Il poeta e la bella popolana!
Mi aggiravo stanco e disorientato tra questi vicoli chiassosi e pieni di luce. Il completo buono da poeta moderno della domenica non mi permetteva di passare inosservato, seguito dallo sguardo meravigliato di questa gente così trasandata.
Gente strana mi ripetevo. Non facevano altro che urlare, anche semplicemente per salutare un amico a pochi passi da loro.
E tutto quello che si poteva vendere te lo sbattevano in faccia. Il pesce fresco fresco, la “robba buona” . E a questo tono di voce sproporzionato accompagnavano sempre occhiolini e spintoni.
Il mese prima di venire a Napoli la mia “malattia” stava prendendo il sopravvento. Avevo smesso di uscire, vedere persone e soprattutto avevo smesso di scrivere. Mi dava sollievo il buio della mia camera e dei miei pensieri.
Ero pronto con la mia dose di medicinali e i miei amici di carta a rifugiarmi su in montagna e affidare le sorti del mio malessere all’aria buona.
Non so perchè, ma il consiglio di un solo amico, un amico vero.. mi fece dimenticare in un momento la saggia raccomandazione del mio dottore.
E così mi ritrovai nel giro di un mese in un vecchio appartamento nelle vicinanze di Piazza San Ferdinando, sommerso dalla polvere e dall’insoddisfazione, proprio come un grande poeta. Deciso a dare una possibilità a quell’assurda soluzione, me ne andavo ogni giorno, in compagnia di un buon libro, tra le strade più affollate, aspettando di ricevere da quella caotica città, un segno.
Gli unici segni me li portavo ogni sera addosso. Il pantalone rovinato, la giacca bagnata dal sudore per l’insopportabile caldo e quella perenne puzza di cibo che scappava dalle strade e si fermava nei miei capelli spettinati.
Ma nessun altro segno, nessun tratto su quelle bianche carte, che pure un tempo erano state così gravide!
Sarà stato il disgusto che provavo per quel grottesco teatro di persone, sarà stato il caldo, ma in quei giorni quasi dimenticavo di essere malato. Ed ero troppo impegnato a maledire ogni cosa per accorgermene.
Un giorno, preso dal disordine delle ore, dopo aver lottato con le coraggiose mosche che mi tenevano compagnia in quelle solitarie notti, lasciai il mio appartamento e lasciai andare me, ancora una volta, tra quelle strade.
Erano questa volta silenziose del silenzio che accompagna le prime ore dell’alba. Ma non ero solo. Le stesse persone, gli stessi volti che di giorno prendevano parte a quel bizzarro teatrino erano sempre lì.
Napoli però si era presa una pausa.

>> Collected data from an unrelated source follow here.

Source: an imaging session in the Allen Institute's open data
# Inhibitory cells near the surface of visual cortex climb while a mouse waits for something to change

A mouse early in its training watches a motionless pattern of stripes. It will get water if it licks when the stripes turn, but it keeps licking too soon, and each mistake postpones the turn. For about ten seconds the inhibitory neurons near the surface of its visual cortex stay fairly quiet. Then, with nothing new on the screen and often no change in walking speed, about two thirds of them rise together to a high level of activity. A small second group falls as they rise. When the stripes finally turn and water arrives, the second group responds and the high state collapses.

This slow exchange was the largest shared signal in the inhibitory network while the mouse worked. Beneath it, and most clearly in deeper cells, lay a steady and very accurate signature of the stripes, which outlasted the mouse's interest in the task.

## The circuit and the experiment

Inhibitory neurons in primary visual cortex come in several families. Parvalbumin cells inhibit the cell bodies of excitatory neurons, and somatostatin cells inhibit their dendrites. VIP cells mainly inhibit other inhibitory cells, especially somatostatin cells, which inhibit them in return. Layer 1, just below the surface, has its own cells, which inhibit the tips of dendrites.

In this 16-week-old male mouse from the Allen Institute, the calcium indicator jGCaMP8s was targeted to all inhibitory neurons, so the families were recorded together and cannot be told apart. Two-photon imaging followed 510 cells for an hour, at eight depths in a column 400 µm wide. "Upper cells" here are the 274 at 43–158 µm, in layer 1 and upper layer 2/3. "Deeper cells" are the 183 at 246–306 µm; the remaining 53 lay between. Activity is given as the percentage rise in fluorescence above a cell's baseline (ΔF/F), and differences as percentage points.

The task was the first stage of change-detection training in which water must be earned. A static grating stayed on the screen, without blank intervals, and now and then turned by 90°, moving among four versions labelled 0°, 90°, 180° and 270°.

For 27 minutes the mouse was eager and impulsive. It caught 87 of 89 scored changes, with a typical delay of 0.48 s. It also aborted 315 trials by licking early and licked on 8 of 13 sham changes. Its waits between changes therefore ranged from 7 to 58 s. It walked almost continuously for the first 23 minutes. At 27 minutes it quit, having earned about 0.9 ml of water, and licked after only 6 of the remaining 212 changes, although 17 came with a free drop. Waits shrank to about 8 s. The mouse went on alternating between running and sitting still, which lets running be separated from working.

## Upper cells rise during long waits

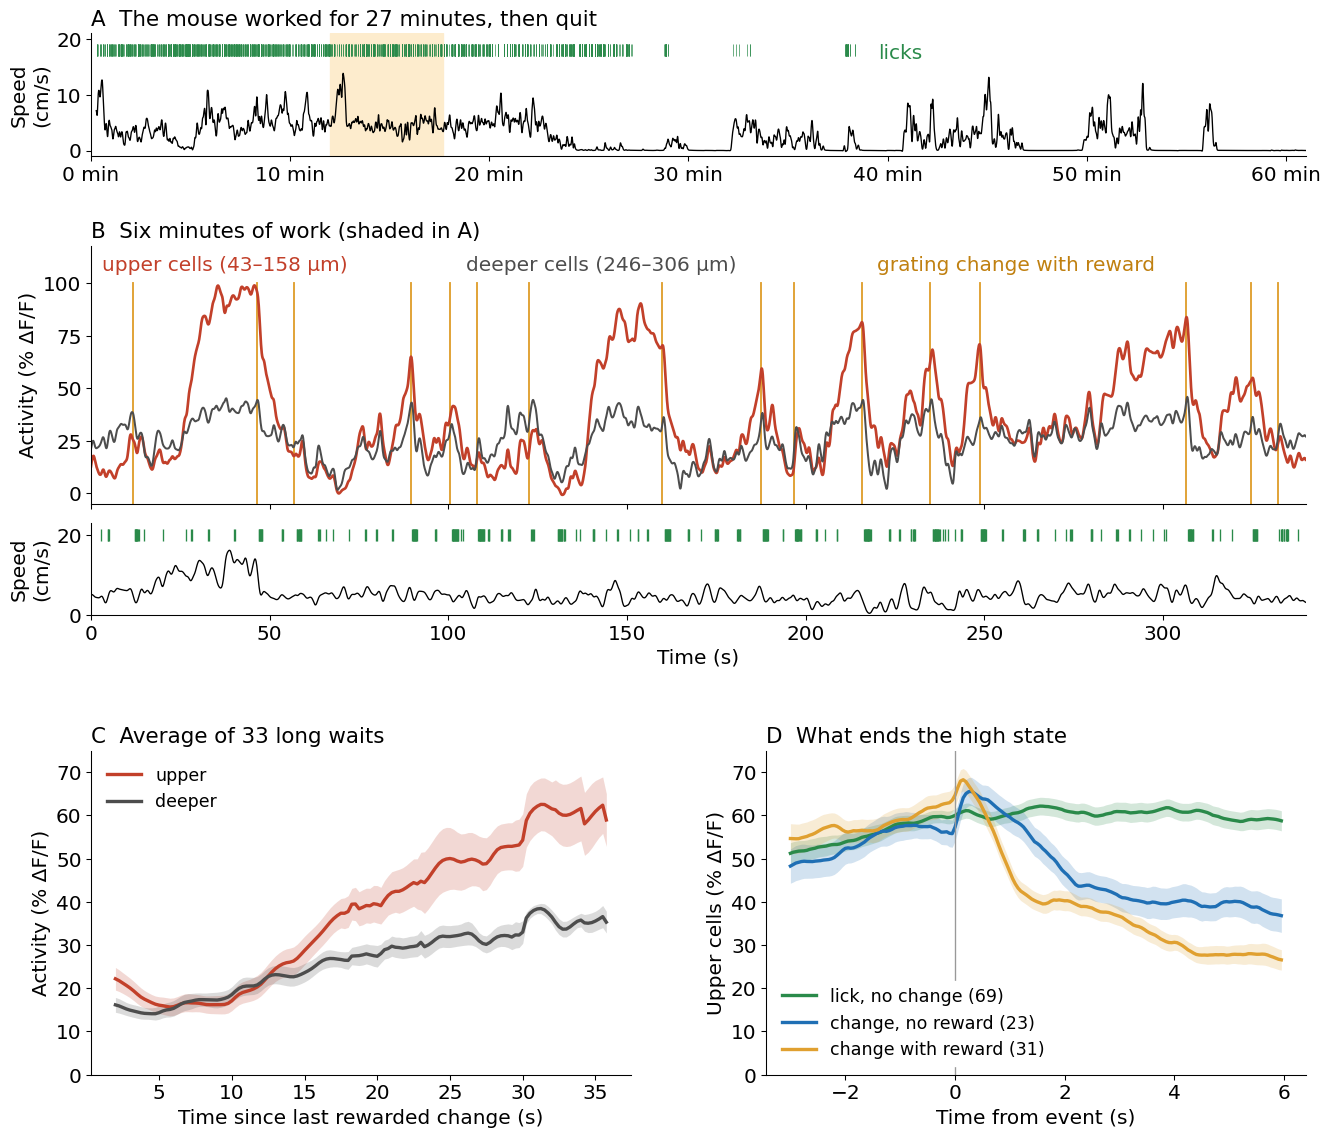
The working period held 33 waits longer than 18 s that followed a reward. Upper cells averaged 16% ΔF/F early in these waits (4–8 s in) and 50% in the last four seconds, and they rose in 31 of the 33 (panels B and C; shading is the standard error, and only 12 waits reach 30 s). Deeper cells started from the same 16% and reached only 29%. In all, 310 cells rose reliably, including 68% of upper cells and 45% of deeper cells. Each cell kept its part: the size of its rise in the earlier waits predicted its rise in the later ones with a correlation of 0.92.

Movement explains some of this. The mouse sped up from 3.5 to 5.1 cm/s over a long wait, which could end only once it paused its licking. Allowing for speed and licking cuts the upper cells' rise from 34 points to 22. But at moments when it walked at the same 4–6 cm/s, upper cells stood at 22% early in a wait and 54% beyond 20 s.

The rise belongs to the cell bodies. Their uncorrected fluorescence grew by 18%, against 7% in the surrounding mesh of axons and dendrites, the neuropil. It occurred with all four gratings, and both in cells that brightened and in cells that dimmed as the focus drifted over the hour.

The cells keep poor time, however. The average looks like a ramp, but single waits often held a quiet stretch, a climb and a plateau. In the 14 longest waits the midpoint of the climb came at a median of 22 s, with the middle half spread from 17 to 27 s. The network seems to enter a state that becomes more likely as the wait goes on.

Pareva quasi che io mi muovessi dietro le quinte di un importantissimo spettacolo. Da lungo tempo ormai percorrevo, a cuore spento, questi vicoli. Eppure Napoli, mai prima di quella volta l’avevo guardata. Sempre mi era sembrata una donna troppo imbellettata. Dietro tutto quel trucco… dietro quel caos, non ero mai riuscito a vedere la semplicità della sua bellezza.

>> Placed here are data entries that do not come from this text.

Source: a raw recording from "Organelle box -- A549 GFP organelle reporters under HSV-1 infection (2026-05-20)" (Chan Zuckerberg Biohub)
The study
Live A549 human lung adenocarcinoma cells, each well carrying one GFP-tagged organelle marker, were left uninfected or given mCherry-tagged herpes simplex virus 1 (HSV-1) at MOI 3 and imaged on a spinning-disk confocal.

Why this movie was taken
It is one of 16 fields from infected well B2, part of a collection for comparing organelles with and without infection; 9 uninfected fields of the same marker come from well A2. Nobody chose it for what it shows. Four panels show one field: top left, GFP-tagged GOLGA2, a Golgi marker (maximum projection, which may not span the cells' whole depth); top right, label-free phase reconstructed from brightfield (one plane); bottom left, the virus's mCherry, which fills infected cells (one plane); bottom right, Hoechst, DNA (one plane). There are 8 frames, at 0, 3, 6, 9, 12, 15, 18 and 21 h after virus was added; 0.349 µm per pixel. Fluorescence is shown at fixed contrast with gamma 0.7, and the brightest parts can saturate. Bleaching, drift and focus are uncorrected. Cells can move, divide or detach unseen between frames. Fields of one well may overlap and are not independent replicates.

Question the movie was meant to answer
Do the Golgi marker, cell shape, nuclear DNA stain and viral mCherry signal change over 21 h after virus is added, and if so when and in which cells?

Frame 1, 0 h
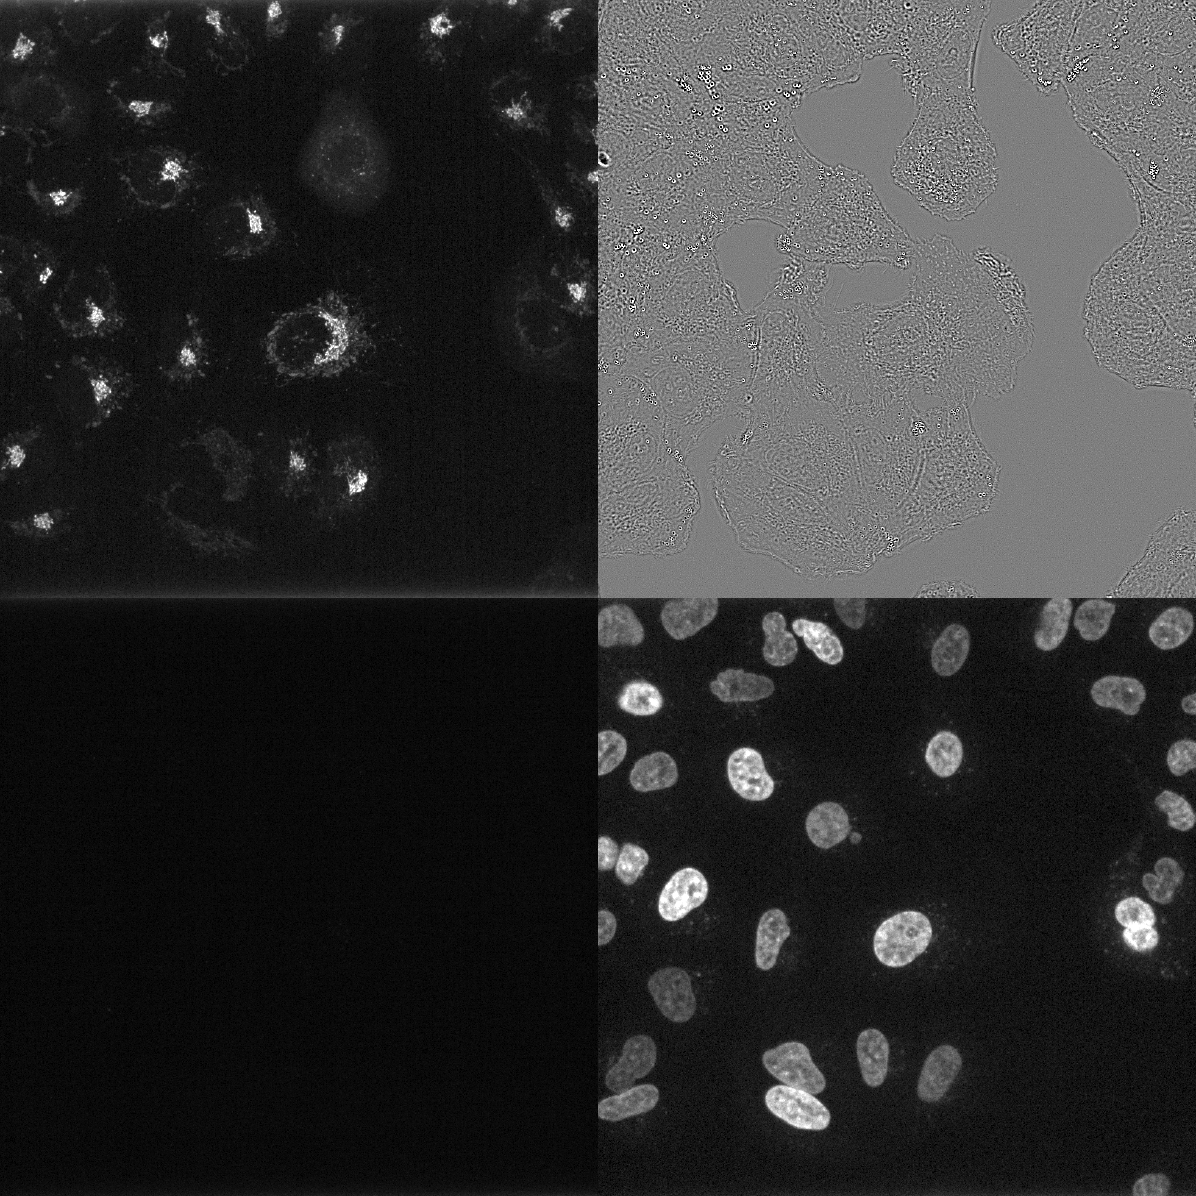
These are A549 lung epithelial cells, growing as spread, mostly joined islands with free edges facing bare substrate. GOLGA2 (GM130) is a cis-Golgi matrix protein that helps tether and link the stacks. In interphase, dynein normally gathers the stacks along microtubules near the centrosome, and most cells here show that arrangement: a compact, bright GOLGA2 cluster beside one face of the nucleus.

The baseline is already uneven. One cell with a large nucleus has its Golgi spread as an arc and ring around it, another holds mostly diffuse GFP with a few specks, and a few show only faint, scattered marker. These differences probably reflect expression level and cell state, so loose Golgi alone cannot be read as infection.

Hoechst shows interphase nuclei with textured chromatin and dark gaps, probably nucleoli. Staining varies between cells, some nuclei are lobed, and one has a small DNA body beside it, perhaps a micronucleus.

HSV-1 is known to replicate its DNA in the nucleus, and its capsids later acquire their envelope at trans-Golgi and endosomal membranes, so nucleus and Golgi are both likely targets. No cell shows mCherry above background yet, as expected before viral genes are expressed; this cannot tell us which cells virus has reached.

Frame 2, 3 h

Adesso, che si mostrava nuda a me ero arrivato alla sua vera anima. Le avevo visto gli occhi, azzurri come pochi. Era per me una bella ed umile popolana.
Mi resi conto che la storia era sempre stata lì, scritta su quelle mura, tra quelle strade chiassose e piene di luce. Le mie carte si inondarono d’inchiostro e nacque “Il poeta e la bella popolana!”.